STJD denuncia Lucca, Roth e dirigentes por reclamações a árbitros

São Paulo, SP

02-11-2016 20:18:33

A Procuradoria do Superior Tribunal de Justiça Desportiva (STJD) acatou o pedido da Associação Nacional dos Árbitros de Futebol (Anaf) e denunciou o atacante Lucca, do Corinthians, o técnico Celso Roth, do Internacional, o presidente do Atlético-MG Daniel Nepomuceno e o diretor de futebol do Coritiba Alex Brasil por causa de reclamações contra a arbitragem.

A decisão do STJD foi tomada com base em uma solicitação formal da Anaf, feita no dia 27 de outubro, que pedia punição a jogadores, dirigentes e ao treinador Celso Roth por causa de declarações consideradas ofensivas dirigidas aos árbitros.

 

Lucca treinou entre os titulares e é o favorito, mas Gustavo ainda briga para ser titular (Foto: Djalma Vassão/Gazeta Press)
Lucca pode pegar de um a seis jogos de gancho por críticas à arbitragem no duelo contra o Flamengo (Foto: Djalma Vassão/Gazeta Press)

 

“A Anaf, que representa os árbitros, entende que as condutas perpetradas foram contrárias a disciplina e a ética desportiva, deixando claro, que os árbitros são idôneos e não tem a intenção de favorecer ou até mesmo a prejudicar qualquer agremiação na disputa do referido certame, houve acusações, ofensas, desrespeito e insinuações infundadas, que afrontam sobremaneira os artigos do CBJD”, escreveu a entidade em documento enviado ao STJD.

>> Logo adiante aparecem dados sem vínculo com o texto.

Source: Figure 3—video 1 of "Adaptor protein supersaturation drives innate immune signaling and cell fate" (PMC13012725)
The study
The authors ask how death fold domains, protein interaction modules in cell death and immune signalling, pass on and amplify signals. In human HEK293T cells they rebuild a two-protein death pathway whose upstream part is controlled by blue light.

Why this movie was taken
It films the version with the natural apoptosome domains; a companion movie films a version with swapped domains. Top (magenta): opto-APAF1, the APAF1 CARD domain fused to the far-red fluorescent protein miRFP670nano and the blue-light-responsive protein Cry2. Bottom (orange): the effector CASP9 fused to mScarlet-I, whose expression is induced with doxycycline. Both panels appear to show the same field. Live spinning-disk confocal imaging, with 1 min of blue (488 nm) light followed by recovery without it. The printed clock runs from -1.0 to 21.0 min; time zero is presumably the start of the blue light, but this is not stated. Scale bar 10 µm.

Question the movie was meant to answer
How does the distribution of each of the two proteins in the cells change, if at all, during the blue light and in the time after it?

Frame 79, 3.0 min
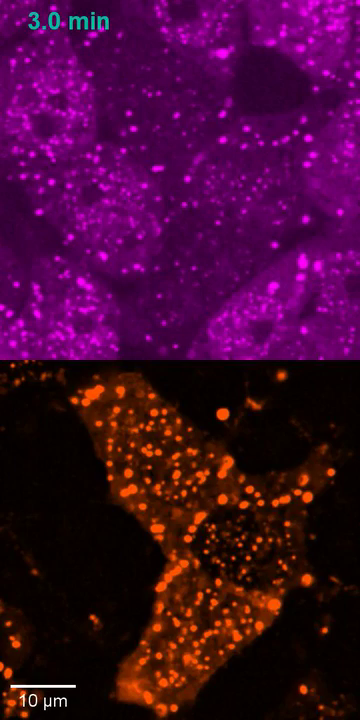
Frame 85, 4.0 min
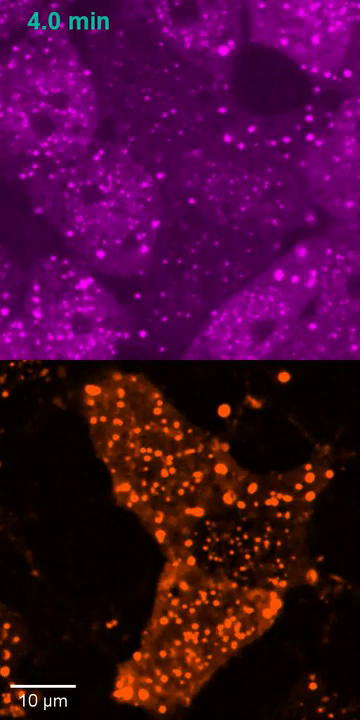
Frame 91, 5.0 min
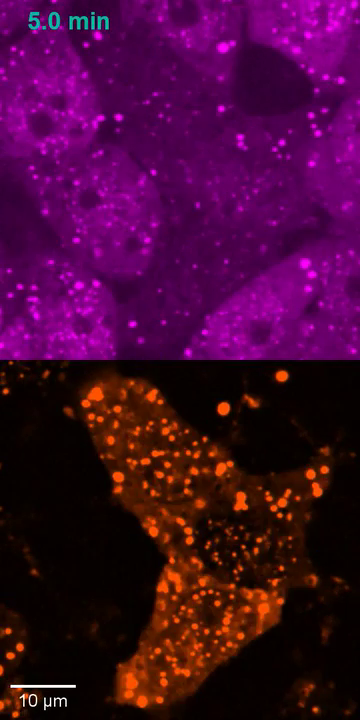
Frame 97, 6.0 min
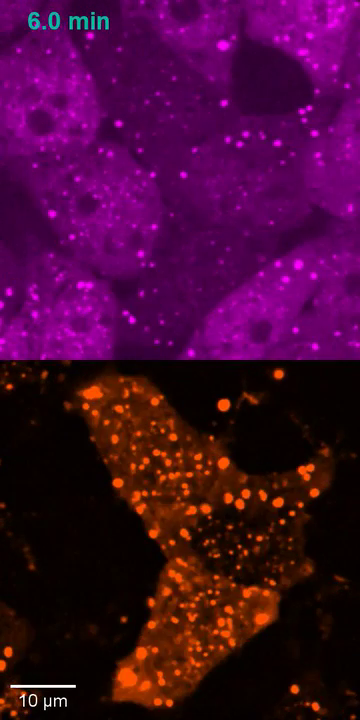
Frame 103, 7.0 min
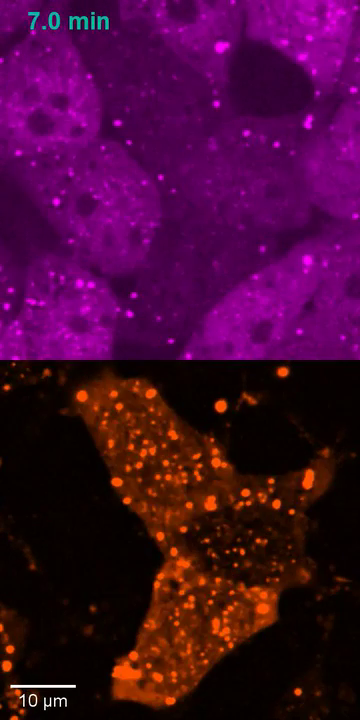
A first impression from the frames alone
Opto-APAF1 may be retained longest where CASP9 is abundant, so the effector may stabilise its own scaffold. The central cells contain little opto-APAF1, so their light-driven clusters would be expected to be the weakest and shortest lived. Yet from about 9 to 15 min, apart from the lower-left neighbour and a few peripheral puncta, many of the remaining distinct opto-APAF1 puncta lie on CASP9 bodies in these cells, while the brighter neighbours are nearly smooth. In the CASP9-poor nucleus of the same cell, opto-APAF1 puncta are lost early. This pattern would fit multivalent CARD contacts from CASP9 holding APAF1 together after Cry2 reverts, so the lag would run in both directions. A difference between cytoplasm and nucleus, or body size alone, could give the same pattern.

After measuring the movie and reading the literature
Late APAF1 clusters sit outside nuclei, whatever CASP9
After the blue light ends, the last light-driven APAF1 clusters are found mostly outside the nucleus in all three cells with visible CASP9, and in what looks like cytoplasm of three cells without it, so this movie does not show that CASP9 holds its own scaffold together.

The tests that would settle this claim, with and without doxycycline, a CARD mutant and a nuclear marker, cannot be run on this movie. What follows concerns one field: three CASP9-positive cells and six neighbours without visible CASP9.

Blue light gathers opto-APAF1 into many small clusters, and CASP9 joins them where it is expressed. In the dark both disperse. The first reader saw the last opto-APAF1 clusters on CASP9 bodies in cells with little opto-APAF1, and proposed that the effector holds its scaffold together.

The sighting is real. From 9 to 15 min puncta remain in the cytoplasm of the CASP9-positive cells and lie on CASP9 about two to three times more often than chance. Bleed-through does not explain it. But at equal contrast the neighbours carry a similar density of late puncta: 5.3 against 5.4 per 10,000 pixels at 11 min, with more in neighbours at 9-10 min and fewer at 12-14 min.

The movie holds a partial test. Two nuclei are CASP9-rich and one has about a quarter as much. From 3 min their clusters decay alike, with half-times of 2.7, 2.5 and 2.5 min, and puncta with more CASP9 in the rich nuclei last no longer (correlation 0.02, 146 puncta). Slow decay belongs to the cytoplasm: in 3 of 3 CASP9-positive cells it outlasts the nucleus (5.0-6.3 min). In three presumed cytoplasmic strips of CASP9-negative cells half-times are 8.4, 4.4 and 3.8 min; late puncta are denser there than in the interior in 3 of 3, though only two decay measurably slower. In the slowest strip 42 of 43 late sightings have no CASP9. At matched brightness, nuclear and cytoplasmic puncta differ little, so body size does much of the work. Location and size are thus the simpler reading, but they are inferred.

Some measurements lean the other way. Measured from the end of light, the two CASP9-rich nuclei keep 0.69 and 0.83 of their signal at 4-6 min, against 0.35-0.55 elsewhere. This crosses a break in the recording: the pattern changes completely between labels 2.0 and 3.0 min and CASP9 brightness jumps by half. In cytoplasm, without the lower-left strip, CASP9-positive cells are 1.6 min slower, with an interval touching zero; with it there is no difference. A modest effect of CASP9 is not excluded.

The paper's Figure 3C plots both decays per cell without a split by CASP9 level or compartment. Caspase-9 is already known to be required for Apaf1 foci to form. The companion movie cannot test the idea, because its clusters do not dissolve.

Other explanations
1. CASP9 holds opto-APAF1 together after Cry2 reverts (about 20%). FOR: relative to the end of light, signal kept at 4-6 min is 0.69 (0.51-0.88) and 0.83 (0.64-1.02) in the two CASP9-rich nuclei, v 0.52 (0.41-0.62) in the CASP9-poor one and 0.35-0.55 in six CASP9-negative interiors; bleed-through correction does not remove it. Within the CASP9-poor nucleus the punctum-level correlation is 0.25 (77 puncta). In cytoplasm, leaving out the lower-left strip, CASP9-positive cells are 1.6 min slower (interval about 0 to 3.7). AGAINST: including that strip the difference is 0.1 min (-18 to 2.9). The early nuclear contrast spans the break between labels 2.0 and 3.0, intervals overlap for one of the two nuclei (and for neighbour TR, 0.35-0.88), and it is gone by 8 min. Correlation 0.02 in CASP9-rich nuclei; median next-minute retention 0.57 there v 0.62 in the CASP9-poor one.
2. Pre-existing or vesicle-associated bodies (about 15% as main cause of late puncta). FOR: some puncta pre-date light, and lower-left late puncta ring dark vesicles. AGAINST: few puncta in CASP9-positive cells pre-date light (about 1 per 1e4 px).
3. Bleed-through (under 5%): CASP9 bodies before light have median opto-APAF1 excess 0.2.
4. Chance overlap: rejected. Overlap shows co-assembly only, not stabilisation.

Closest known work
Nearest: PMC12552632 (opened in passages): Apaf1-GFP foci in apoptotic cells are transient, contain caspase-9 and need caspase-9 to form (4% of knockout v 36% of wild-type HCT116 cells). The authors propose a role for caspase-9 in organising foci and link disassembly to its depletion. Same: caspase-9 acting back on Apaf1 assembly. Differs: not a Cry2-driven CARD, hours not minutes, formation rather than decay. Left as new here: only a compartment and size pattern in the decay of light-driven clusters, from one field, and an unproven early hint.
PMC5123071 (opened in passages): procaspase-9 dimerises in the apoptosome, raising its own avidity; cleavage releases it. Same: avidity between the pair. Differs: biochemical, concerns caspase-9 leaving, not Apaf1 holding together.
PMC13012725 (source, opened): bulk decay of both proteins. PMC10055258 (its preprint, opened in passages).
Not opened, abstracts only: PMC5482817 (CRY2clust), PMC10754905 (CRY2 caspase-8), PMC9342958 (BCL10).

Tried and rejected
Half-times normalised to the end of light gave 6.1-6.2 min in CASP9-rich nuclei against 4.3-5.5 min elsewhere, which looked like support; the step at labels 2.0-3.0 puts that baseline in another acquisition segment, and fits from 3 min remove the difference. Brightness-matched tracking against neighbours gave longer survival in CASP9-negative cells, also against the hypothesis, but was not relied on because dense puncta and a fixed threshold inflate it. A pure compartment effect was tested by brightness-matching within CASP9-positive cells and is weak, so size was added to the explanation. Searches for light-off persistence of Cry2 clusters stabilised by a client found no direct precedent.

A Anaf também pediu sanções contra os mandatários do Palmeiras, Paulo Nobre, do Fluminense, Peter Siemsen, e do Figueirense, Wilfredo Brillinger, além de Diego Souza, meio-campista do Sport. O STJD, entretanto, não abriu denúncia para estes nomes por considerar que todos eles já foram julgados anteriormente por criticar a arbitragem.

Lucca, Celso Roth, Daniel Nepomuceno e Alex Brasil foram enquadrados no artigo 258 do Código Brasileiro de Justiça Desportiva (CBJD), referente a conduta contrária à disciplina ou à ética esportiva. Em caso de condenação, a pena varia de um a seis jogos de suspensão para Lucca e Roth e de 15 a 180 dias para Nepomuceno e Brasil. O julgamento ainda não tem data marcada.